As the reader might expect, the northern route took about 2 hours and 15 minutes, possibly the longest voyage from the Tribeca to the North Shore since the advent of the canoe.

But that is all just background.

During the trip, your editor thought, “wouldn’t it be interesting to have a GPS that would show you where you are on the path you have chosen, but also show you where you would be had you chosen another path. A counterfactual GPS!”

But how would this fanciful counterfactual GPS know how long it would take you on the other route? Assuming some kind of large-scale participatory program, all GPSes could send back anonymous information about where they are and how fast they are going.

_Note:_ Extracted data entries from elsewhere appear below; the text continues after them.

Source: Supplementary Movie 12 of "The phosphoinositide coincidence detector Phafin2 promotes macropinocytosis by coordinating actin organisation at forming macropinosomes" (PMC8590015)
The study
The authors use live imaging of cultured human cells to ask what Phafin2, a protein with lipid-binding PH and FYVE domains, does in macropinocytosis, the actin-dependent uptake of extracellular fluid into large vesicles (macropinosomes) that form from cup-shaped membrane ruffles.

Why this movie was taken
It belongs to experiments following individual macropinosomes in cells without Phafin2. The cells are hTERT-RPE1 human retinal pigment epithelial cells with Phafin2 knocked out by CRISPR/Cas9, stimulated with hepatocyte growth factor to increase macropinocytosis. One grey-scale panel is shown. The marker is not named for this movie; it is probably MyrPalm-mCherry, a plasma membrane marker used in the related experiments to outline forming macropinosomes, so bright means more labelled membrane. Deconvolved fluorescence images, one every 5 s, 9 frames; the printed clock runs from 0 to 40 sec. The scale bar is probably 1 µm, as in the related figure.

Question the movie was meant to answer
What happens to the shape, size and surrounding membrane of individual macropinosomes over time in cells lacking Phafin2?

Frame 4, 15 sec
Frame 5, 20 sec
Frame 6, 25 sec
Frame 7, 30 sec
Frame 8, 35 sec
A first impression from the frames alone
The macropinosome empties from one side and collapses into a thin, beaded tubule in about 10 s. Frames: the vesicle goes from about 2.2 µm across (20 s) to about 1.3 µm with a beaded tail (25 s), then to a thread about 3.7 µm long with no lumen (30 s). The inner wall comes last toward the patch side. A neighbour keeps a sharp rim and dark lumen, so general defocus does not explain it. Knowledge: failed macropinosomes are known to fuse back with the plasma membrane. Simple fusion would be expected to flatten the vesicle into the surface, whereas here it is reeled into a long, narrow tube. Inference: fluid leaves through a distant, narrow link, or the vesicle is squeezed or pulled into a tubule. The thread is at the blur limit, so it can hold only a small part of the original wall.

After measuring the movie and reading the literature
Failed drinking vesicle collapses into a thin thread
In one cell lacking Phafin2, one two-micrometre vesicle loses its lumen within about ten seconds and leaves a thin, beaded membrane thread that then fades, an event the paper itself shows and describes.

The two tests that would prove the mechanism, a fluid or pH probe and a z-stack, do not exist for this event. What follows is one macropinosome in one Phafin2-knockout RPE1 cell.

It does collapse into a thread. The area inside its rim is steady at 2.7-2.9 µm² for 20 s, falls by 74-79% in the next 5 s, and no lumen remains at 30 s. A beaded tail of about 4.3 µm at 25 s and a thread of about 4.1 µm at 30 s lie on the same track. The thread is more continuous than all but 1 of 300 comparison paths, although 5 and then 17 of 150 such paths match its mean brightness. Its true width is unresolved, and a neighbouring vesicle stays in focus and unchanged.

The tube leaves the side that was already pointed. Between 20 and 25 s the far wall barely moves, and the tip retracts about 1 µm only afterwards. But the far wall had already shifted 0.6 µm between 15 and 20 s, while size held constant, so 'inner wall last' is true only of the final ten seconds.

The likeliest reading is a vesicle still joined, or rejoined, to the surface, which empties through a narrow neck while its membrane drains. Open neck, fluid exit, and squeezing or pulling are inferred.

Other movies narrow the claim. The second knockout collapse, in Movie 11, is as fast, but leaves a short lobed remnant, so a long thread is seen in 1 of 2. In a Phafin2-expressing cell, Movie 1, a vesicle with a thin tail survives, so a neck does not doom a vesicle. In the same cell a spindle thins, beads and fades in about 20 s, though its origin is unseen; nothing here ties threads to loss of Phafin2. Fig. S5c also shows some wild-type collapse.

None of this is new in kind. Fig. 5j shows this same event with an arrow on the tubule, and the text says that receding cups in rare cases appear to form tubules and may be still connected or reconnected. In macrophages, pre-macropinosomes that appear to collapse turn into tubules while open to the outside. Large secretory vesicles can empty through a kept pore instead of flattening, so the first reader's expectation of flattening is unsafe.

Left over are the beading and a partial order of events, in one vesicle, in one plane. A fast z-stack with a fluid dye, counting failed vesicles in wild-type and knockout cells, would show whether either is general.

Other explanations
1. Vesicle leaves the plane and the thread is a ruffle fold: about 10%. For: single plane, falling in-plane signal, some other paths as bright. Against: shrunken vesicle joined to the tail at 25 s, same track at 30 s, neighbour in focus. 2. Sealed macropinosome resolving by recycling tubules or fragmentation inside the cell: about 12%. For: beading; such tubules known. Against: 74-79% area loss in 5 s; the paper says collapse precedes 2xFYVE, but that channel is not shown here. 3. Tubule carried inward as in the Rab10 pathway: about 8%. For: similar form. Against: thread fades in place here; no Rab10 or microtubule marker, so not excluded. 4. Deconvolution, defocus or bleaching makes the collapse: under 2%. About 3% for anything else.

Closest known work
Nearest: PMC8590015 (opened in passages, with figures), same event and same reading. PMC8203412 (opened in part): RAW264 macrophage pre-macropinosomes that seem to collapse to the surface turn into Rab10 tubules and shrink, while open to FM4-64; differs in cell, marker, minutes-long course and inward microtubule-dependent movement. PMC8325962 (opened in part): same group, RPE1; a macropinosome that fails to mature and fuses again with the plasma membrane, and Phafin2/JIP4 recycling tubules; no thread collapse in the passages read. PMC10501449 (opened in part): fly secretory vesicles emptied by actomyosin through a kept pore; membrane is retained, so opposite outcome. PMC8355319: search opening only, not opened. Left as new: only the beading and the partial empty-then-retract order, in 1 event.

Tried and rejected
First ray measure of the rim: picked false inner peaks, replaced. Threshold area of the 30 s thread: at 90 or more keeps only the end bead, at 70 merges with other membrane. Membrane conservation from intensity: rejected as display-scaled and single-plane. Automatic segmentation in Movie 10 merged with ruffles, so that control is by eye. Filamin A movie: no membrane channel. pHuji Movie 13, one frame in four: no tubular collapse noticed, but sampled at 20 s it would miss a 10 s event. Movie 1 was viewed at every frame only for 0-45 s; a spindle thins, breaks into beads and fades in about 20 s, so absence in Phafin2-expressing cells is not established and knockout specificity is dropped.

In essence, the counterfactual GPS could just pick a car that is taking the other route, follow it on the other path, and display its position on your GPS, complete with nagging message (as above). It is not unlike choosing a person in another line at the grocery store to see what would have happened if you did not choose the line you did.

And what if nobody else is going to the same destination? Not a problem. Once the ‘followed’ car turns off the route, the counterfactual GPS picks another car to follow.

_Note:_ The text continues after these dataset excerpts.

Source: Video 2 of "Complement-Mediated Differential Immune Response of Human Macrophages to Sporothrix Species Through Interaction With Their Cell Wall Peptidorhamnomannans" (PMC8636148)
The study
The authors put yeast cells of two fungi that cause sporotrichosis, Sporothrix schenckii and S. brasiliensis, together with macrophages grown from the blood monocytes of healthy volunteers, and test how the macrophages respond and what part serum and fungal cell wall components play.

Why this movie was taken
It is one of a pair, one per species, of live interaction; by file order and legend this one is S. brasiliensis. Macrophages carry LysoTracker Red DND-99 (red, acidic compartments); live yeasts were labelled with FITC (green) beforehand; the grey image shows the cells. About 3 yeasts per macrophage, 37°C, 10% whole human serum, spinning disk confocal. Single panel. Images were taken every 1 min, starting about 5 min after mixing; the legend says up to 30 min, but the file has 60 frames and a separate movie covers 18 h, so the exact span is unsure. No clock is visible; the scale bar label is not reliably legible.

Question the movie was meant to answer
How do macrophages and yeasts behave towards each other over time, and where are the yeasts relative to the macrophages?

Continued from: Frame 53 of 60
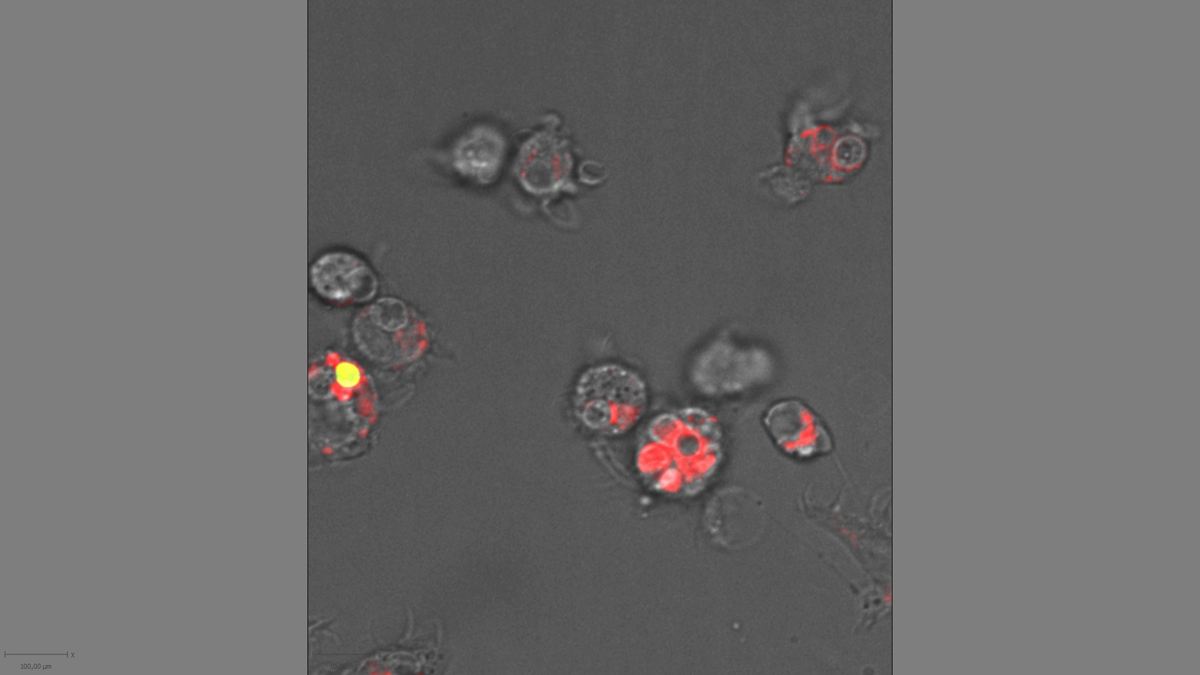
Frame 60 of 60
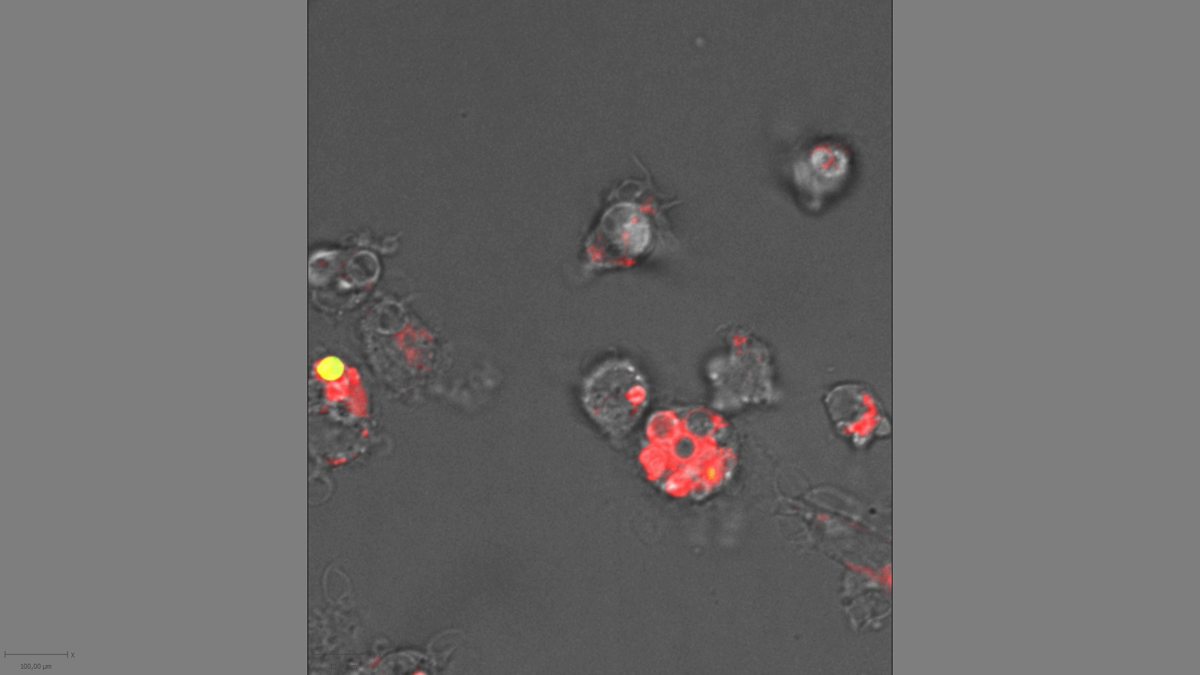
The multiply loaded macrophage ends the movie with its cargo packed into acidic compartments. LysoTracker now fills most of the space between and across its bodies and edges a dark one near its upper margin, while another keeps a dark centre. Sustained proton pumping and lysosome fusion would explain this. Its FITC-positive speck returns within two frames and persists, consistent with labelled wall fragments, or the edge of a yeast, in or beside an acidic compartment; digestion is not shown.

Beside it, the central macrophage's LysoTracker patch abruptly becomes a compact, rounded compartment in the last two frames, perhaps by lysosome clustering or fusion. The upper macrophage's rim recurs around the same granular body, supporting a phagolysosome.

The travelling pair moves toward this cluster and comes to overlap within one outline; stacking is likelier than fusion. The filled yeast remains evenly positive for both FITC and LysoTracker at the edge of the acidic mass. That persistence fits a yeast that has taken up dye inside an acidic compartment and may be dead, though neither enclosure nor death is proven.

No clearly free FITC-bright yeast remains in view, and no macrophage visibly bursts, but viability and killing cannot be judged.

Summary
Human macrophages find *Sporothrix* yeasts by probing and crawling, pull them in, and gather acidic compartments around the cargo. Receptor binding, actin-driven cup closure and lysosome fusion probably underlie these steps but are not labelled here. Times assume one frame per minute from about 5 min after mixing; fast cell movements suggest the real intervals may be longer.

At frame 1 (5 min), two yeasts already touch a three-macrophage cluster and one is free. At frames 15–18 (19–22 min), a macrophage reaches a joined pair and holds it at its edge, still FITC-bright. By frames 21–23 (25–27 min), a cell packed with FITC-free bodies and LysoTracker occupies that site and catches another yeast; it is probably the captor's acid-rich neighbour rather than the captor. By frame 33 (37 min), LysoTracker borders several of these bodies. At frames 39–60 (43–64 min), rims thicken and signal fills much of the cell, though at least one body keeps a dark centre. Two captured FITC-filled yeasts become LysoTracker-positive, one within about two frames (frames 33–36) and one mainly over frames 41–53. Other macrophages stay mobile with no visible yeast. None visibly bursts.

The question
The movie answers this partly. Macrophages actively approach, capture and probably engulf yeasts, and a loaded one keeps capturing. Yeasts are at first free or at macrophage margins (frames 1, 15–18), then within macrophage outlines (frames 19–23), and later probably in acidic compartments (frames 33–60). The yeasts show no obvious response beyond having buds, which were probably mostly formed before labelling.

A single plane cannot separate inside from above or below. Many rimmed bodies lack FITC, so their identity as yeasts is inferred. FITC loss is not a pH signal here: a free yeast lost it for one frame and regained it (frames 7–9), and the companion movies include free yeasts with no visible FITC. Cells and yeasts also enter, leave and change focus, which limits tracking. Killing, digestion and any species difference cannot be judged.

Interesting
1. Uptake looks very unequal: one macrophage holds several bodies while neighbours show none. This could reflect earlier or chance contact, differing receptor levels, or engulfment priming further uptake. I am moderately sure of the inequality, but not its cause. Count internal yeasts per cell in three dimensions, compare with random expectation, and stain for CR3 and lectin receptors.

2. Compartments within that macrophage differ: some are rimmed, some filled and one dark-centred at frame 60. Yeasts may arrive at different times, or some may resist maturation; some bodies may be vacuoles. In *Candida glabrata*, phagosomes with live yeasts stay poorly acidified while those with killed yeasts acidify (PMC4006850). I am fairly sure of the difference. Track each phagosome with LAMP1 and a ratiometric pH dye, using live and killed yeasts.

3. FITC-filled yeasts gain LysoTracker only after capture (frames 33–36 and 41–60). Free filled yeasts just as bright show none, so bleed-through is unlikely. They may be damaged cells that take up dye inside acidic phagosomes; in *Candida*, such dye entry marks death (PMC11482207). Overlying lysosomes remain possible, and saturated FITC hides any quenching. I am fairly sure of the gain, less of its meaning. Use z-stacks, an outside-only yeast stain, a viability dye and a pH-insensitive wall label.

And what if you feel that you can drive faster than some random car that is traveling on the other route? Not a problem, the counterfactual GPS can sample all the cars traveling a piece of the route and pick one whose speed relative to other cars on its route is the same as your observed speed relative to other cars on your route.

And what if hardly anybody is driving at all when you are traveling? Again, not a problem. As soon as you indicate the two routes, the counterfactual GPS will start collecting statistics on both of them, in order to form up-to-the-minute estimates of how fast traffic is moving on each stretch of the route.

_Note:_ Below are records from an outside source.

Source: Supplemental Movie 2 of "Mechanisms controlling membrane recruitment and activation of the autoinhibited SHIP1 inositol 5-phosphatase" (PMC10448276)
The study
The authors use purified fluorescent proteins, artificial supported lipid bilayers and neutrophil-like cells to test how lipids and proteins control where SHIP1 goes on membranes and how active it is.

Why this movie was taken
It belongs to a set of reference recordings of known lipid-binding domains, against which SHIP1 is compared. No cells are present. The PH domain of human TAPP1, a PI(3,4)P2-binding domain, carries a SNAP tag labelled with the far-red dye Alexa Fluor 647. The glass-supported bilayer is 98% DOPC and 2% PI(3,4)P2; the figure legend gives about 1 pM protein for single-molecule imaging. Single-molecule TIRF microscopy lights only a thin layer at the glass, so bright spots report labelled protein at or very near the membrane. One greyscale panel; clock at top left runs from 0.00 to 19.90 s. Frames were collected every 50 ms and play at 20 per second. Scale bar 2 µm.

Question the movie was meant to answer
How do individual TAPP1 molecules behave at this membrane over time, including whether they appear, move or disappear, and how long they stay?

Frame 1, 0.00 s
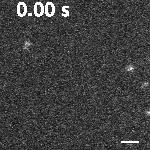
The system is a lipid-binding module reduced to its essentials: the PH domain of human TAPP1 in solution above a fluid DOPC bilayer, in which 2% of lipids are PI(3,4)P2. In cells, PI(3,4)P2 is made largely by PI 3-kinase followed by 5-phosphatases such as SHIP1, and TAPP1's PH domain recognises it by cradling the doubly phosphorylated inositol headgroup in a basic pocket. A domain that docks should diffuse with its lipid in the membrane plane until the bond breaks and it returns to solution. No enzyme here makes or consumes the lipid, so the recording probes binding, lateral diffusion and dwell time alone, giving a benchmark for SHIP1.

At time zero, a few TAPP1 domains are already on the membrane: about four Alexa 647 spots stand out, well separated, across a field roughly 17 µm wide. With lipid in vast excess, this sparse occupancy reflects the picomolar protein supply, not a shortage of binding sites. Each spot is probably one domain, though a single frame cannot prove it. The spot in the close-up is ragged and spread over nearly a micrometre, as a molecule diffusing during the exposure might look, but noise or slight defocus could contribute. Movement and residence time cannot yet be judged.

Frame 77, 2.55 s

A counterfactual GPS would be more fun than educational, but it could improve the decision making of those who use it. That is, it could teach you whether it is a good idea or a bad idea to ignore the advice of the GPS.

When this was brought up at one of the famous and daily Yahoo Research lunches, Sharad begged to differ, saying that such a device would cause people to persist in their false belief that they are better at route planning than GPSes. Sharad reasoned (and he may correct us if we are wrong) that if the GPS is correct 60% of the times you disagreed with it, then it may be a long time before you realize that it is right more often than you are, and that your coincidental lucky streaks of beating it on occasion would only serve to make you think that you’ve identified special instances in which you have privileged information (even though such instances may be purely due to chance). In short, the counterfactual GPS could induce one to overfit the situation and engage in “probability matching” (deciding to trust the GPS 60% of the time) instead of always trusting it (the quote rational unquote thing to do).

Your editor supposes that if the counterfactual GPS kept long-term statistics, and then used onboard copies of R and ggplot2 to render and email out reports, such reports could help these people who are not good at trial-by-trial learning.

Like Sharad, your editor feels that people would be much more often right than wrong by trusting GPSes or mapping software. However, still, in 2010, there is information that can be profitably exploited, and with enough feedback, people might be able to outperform the GPS. For instance, if one sees an oil tanker on its side on the suggested route, it is likely that the GPS doesn’t know about this, making it is a good idea to go another way. (Sharad says in such cases, everyone will seek a detour, so staying put may be wisest).

What do you think, dear Decision Science News readers?

Would a counterfactual GPS make people better decision makers because it can teach people when and when not to trust the GPS? Or would it not make people better decision makers because it would encourage folks to believe they can eventually outsmart it (just as many people believe they’ll eventually outsmart the craps table or the stock market)?